In June, Alnylam’s Director of Research David Bumcrot confirmed that the company was planning to file an IND on a PCSK9 drug before the end of this year (see RNAi News, 6/28/2007). However, the company’s liver cancer drug candidate could fill this slot, Maraganore said last week.
“Both the PCSK9 program and the [liver cancer] program … are in active stages of development right now … [but] it’s too soon to tell which one will come out first” into the clinic, he said during the conference call. “Even though we announced this liver cancer program after the [PCSK9] program, we obviously had been doing quite a bit of work in that area in advance.”
The timing of an IND filing “depends on [results from] the completion of … the studies that support the right dosing regimen in initial clinical studies. That’s really what’s guiding where the timing will go on those programs,” Maraganore added.

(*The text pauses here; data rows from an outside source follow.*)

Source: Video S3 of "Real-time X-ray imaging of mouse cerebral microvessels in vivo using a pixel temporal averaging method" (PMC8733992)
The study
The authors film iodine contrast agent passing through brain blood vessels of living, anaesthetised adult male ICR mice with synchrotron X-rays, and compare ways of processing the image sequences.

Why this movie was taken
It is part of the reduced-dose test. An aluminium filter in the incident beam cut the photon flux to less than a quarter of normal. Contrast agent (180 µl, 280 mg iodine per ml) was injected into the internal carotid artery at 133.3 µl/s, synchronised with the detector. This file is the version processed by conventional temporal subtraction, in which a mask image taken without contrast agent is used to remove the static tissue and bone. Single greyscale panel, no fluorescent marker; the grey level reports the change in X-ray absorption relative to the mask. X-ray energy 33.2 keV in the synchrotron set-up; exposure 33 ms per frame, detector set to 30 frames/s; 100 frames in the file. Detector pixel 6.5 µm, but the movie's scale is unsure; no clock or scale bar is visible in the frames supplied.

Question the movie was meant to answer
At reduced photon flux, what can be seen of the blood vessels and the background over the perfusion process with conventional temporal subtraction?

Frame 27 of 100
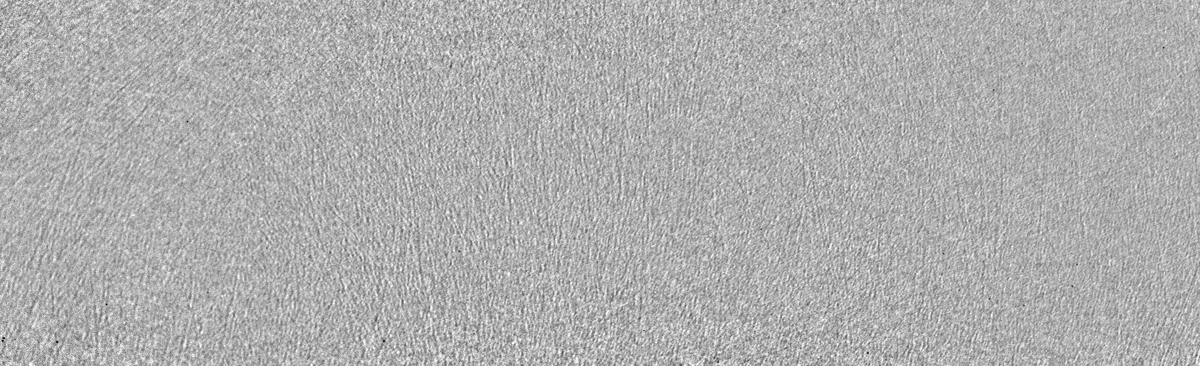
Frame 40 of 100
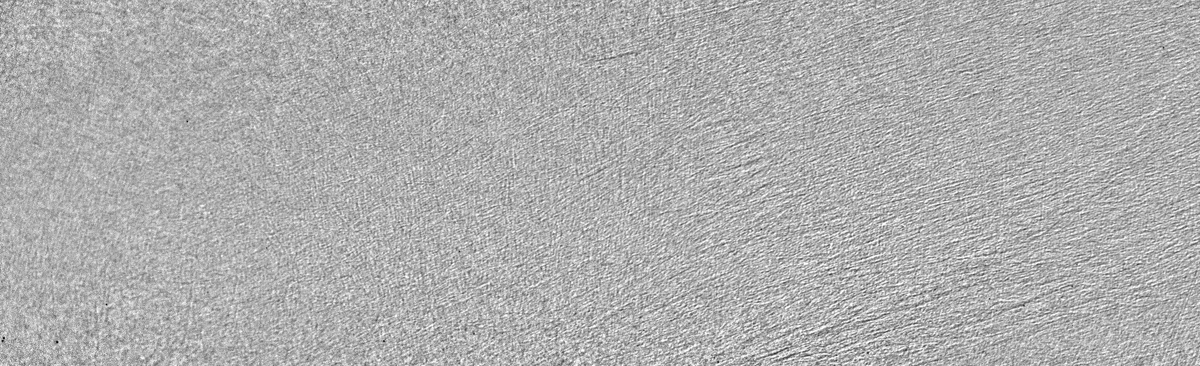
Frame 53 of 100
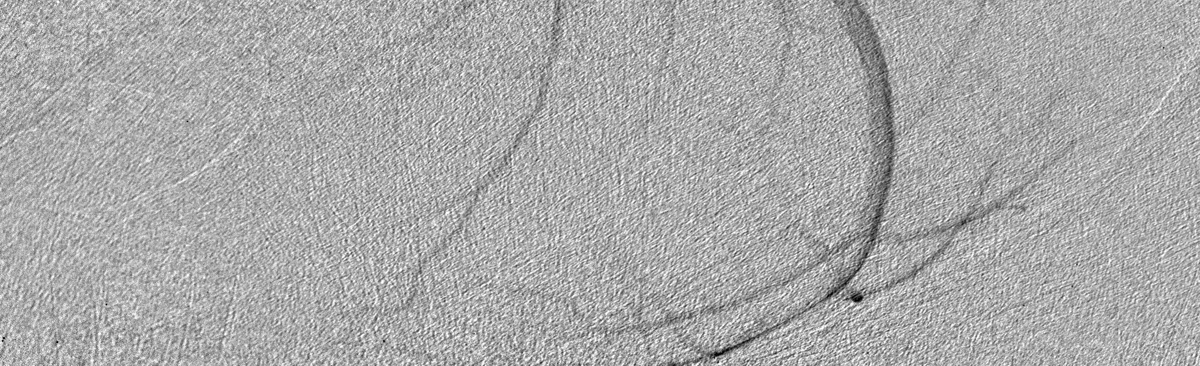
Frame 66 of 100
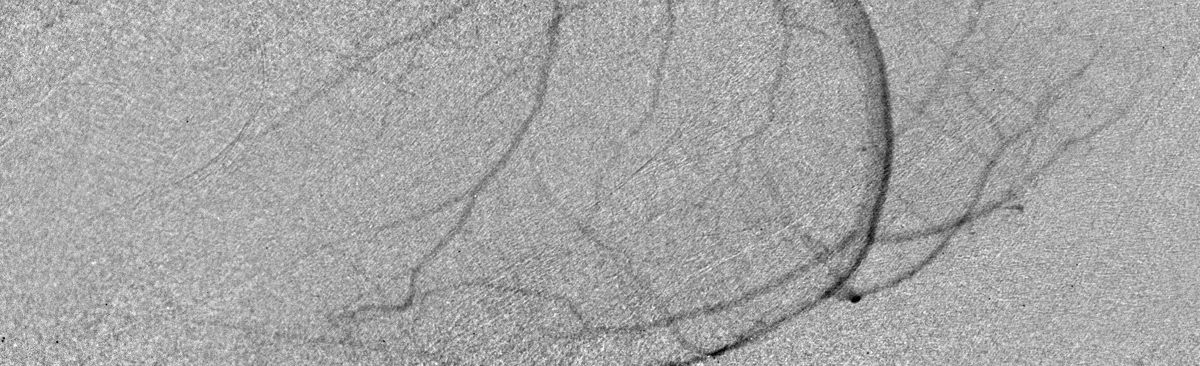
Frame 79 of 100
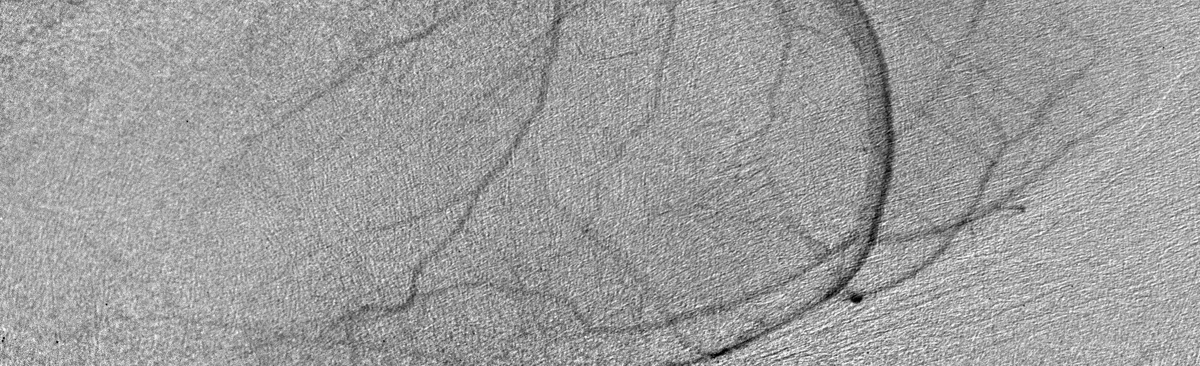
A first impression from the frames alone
A possible artery-to-artery collateral that appears to fill from both ends. Seen: the paler branch fills away from the trunk's bend (49-53) while the slender artery fills down to its own sharp bend (53-57). A thin arch between them is faint at 53-54, and the path looks continuous by 60-68. Known: mice have pial collaterals joining neighbouring cerebral artery territories, often narrow and tortuous. Inference: the arch could be such a connection, with two contrast fronts meeting within it. If so, this reduced-flux run would show a functional watershed, which the earlier notes do not consider. A crossing in projection could look the same.

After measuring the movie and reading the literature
Arching brain artery fills mainly from one end
In one X-ray run of one mouse, contrast agent moved along a small arching brain artery from the large trunk towards its far end, so no mid-arch meeting of two streams was found; whether the arch joins the neighbouring artery at its far tip cannot be settled from one flat view.

This concerns one arch, in one run, in one mouse, with no independent repeat. The decisive anatomical test, a second viewing angle or a vessel cast, is not available, so a join cannot be told from a crossing.

When iodine enters this mouse's brain arteries, a large trunk fills first. A paler branch leaves the trunk's bend and runs left. A slender artery descends further left and turns sharply. A thin arch seems to link them, and the first reader asked whether it fills from both ends, as a collateral might.

The arch is real. Averaged frames show a continuous line from the paler branch to within a few pixels of the slender artery, with a faint stub across the gap and a side branch descending there. Fig. 6c of the source paper shows the same.

Filling from both ends towards the middle is not there. With masks matched for breathing, half-arrival rises in 7 of 8 steps along the arch, from frame 50.8 to 58.7, and the leftmost window is last. The temporally averaged version of the same run also gives 7 of 8. The slender artery's bend is already full by 52-53. Synthetic meetings at four mid-arch sites never reproduced the observed late left end (0 of 30 runs each), so a mid-arch meeting would have been seen. One measurement weakens the graded rise: with distant background boxes the middle of the arch looks flat, though still without a mid-arch maximum.

The left tip stays open. The same test has no power left of about x460. There the junction and lower side branch arrive earlier (56.4-57.0) than the neighbouring arch (59.6), which favours a second inflow; but the stub, which would carry it, fits late (59.8), and the arch segment nearest the junction does not differ clearly from it. Several vessels overlap within a few pixels. I give a true meeting there about one chance in four to five.

Seen: the order of arrival. Untested: whether the vessels join, the pressures, and whether the forced injection altered the pattern. That the arch is simply the distal part of the paler branch, slowing as it thins, is inference.

The source paper pictures the arch and plots contrast-to-noise for this run, but reports no filling order or collateral. Low, bidirectional flow in native rodent collaterals is already described (PMC9232412; PMC10621965), and synchrotron angiography has followed collaterals after occlusion (PMC6691378). What is left is one vessel's arrival profile.

Verdict: a real arch, filled mainly from one side. The mid-arch watershed is not supported; a join at the tip is unproven.

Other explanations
1. Fronts meeting mid-arch, as proposed. For: both parents fill before the arch. Against: checks exclude a meeting at x>=482. About 3%.

2. True join with fronts meeting at the far left end (x about 430-460). For: stub visible, and Fig. 6c looks continuous with the slender artery; junction earlier than arch x441-455 by 3.5 [1.7,5.5]; arch x441-455 is later than the side branch at y312-323 (59.6 v 57.0), where the one-ended synthetic gives -2.3 ± 0.4 and the converging one +0.7 ± 0.5. Against: the stub fits late (59.8), where an inflow should be early; arch x429-441 minus junction is only 1.6 [-1.1,4.1]; three vessels overlap; the power test cannot separate this from one-ended filling. About 25%.

3. Projection crossing with no join. For: single view; early slender artery beside a late arch end. Against: visible stub, Fig. 6c. About 35%. Compatible with the best explanation, as is a real join carrying no measurable inflow (about 35%).

4. Motion or mask artefact. Same order with matched masks and in S4. Under 3%.

5. Vein. Filling follows on from an artery and precedes the parenchymal blush. About 2%.

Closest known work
Nearest: PMC9232412 (passages read), a review stating that rodent leptomeningeal anastomoses normally carry low, intermittent, bidirectional flow. Same idea; it does not show contrast arrival order along one vessel.

PMC10621965 (passages read): mouse MCA-ACA collateral simulations built on in vivo data; low residual baseline flow and a watershed line that shifts on occlusion. Modelled, not X-ray.

PMC6691378 (passages read): synchrotron angiography of rodent collaterals after MCA occlusion. Same modality and facility; occlusion model.

PMC3295810 and PMC8980479 (passages read): native pial collateral genetics and anatomy. PMC10519592 (passages read): a model of anastomoses. PMC8733992: source.

Left as new: only the arrival profile of this one arch, which shows mostly one-sided filling.

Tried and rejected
Single-frame reading: breathing stripes make the arch appear patchily at 53-55; averaging and matched masks remove this.

Remote background boxes: gave a flat S3 mid-arch (55.1-55.4) and a jump to 60-61 at x442-468, probably blush bias; reported because it weakens the graded slope.

Point sampling of stub and junction: contaminated by the wide slender artery. Template unmixing with synthetic controls: left-end times still disagree, and its error bars omit vessel overlap.

First synthetic control tested one meeting position only; a check tested seven and shows no power left of x about 460.

S4 not counted as a repeat. S2 arrival map gave no comparable arch. No stereo view or cast is available.

Alnylam’s liver cancer drug, called ALN-VSP01, comprises two siRNAs targeting vascular endothelial growth factor and kinesin spindle protein, respectively.
For the second quarter, Alnylam’s net loss rose to $12.7 million, or $0.34 per share, from $9.9 million, or $0.31 per share, a year earlier.
Revenues in the quarter jumped to $9.1 million from $6 million and included $4.4 million in cost reimbursement and amortization revenues related to Alnylam’s collaboration with Novartis.
Research and development spending, meanwhile, climbed to $18.8 million in the quarter from $12.6 million in the same period last year reflecting higher external service costs associated with Alnylam’s preclinical programs in hypercholesterolemia, liver cancer, and Ebola, as well as expenses associated with the clinical development of ALN-RSV01.
General and administrative costs in the second quarter edged up to $5.3 million from $4.5 million the year before.
As of June 30, Alnylam had cash, cash equivalents, and marketable securities totaling $194.8 million.
The company expects to finish 2007 with more than $435 million, compared with earlier estimates of more than $180 million, largely as a result of upfront payments and an equity investment by Roche under the firms’ recent collaboration (see RNAi News, 7/12/2007).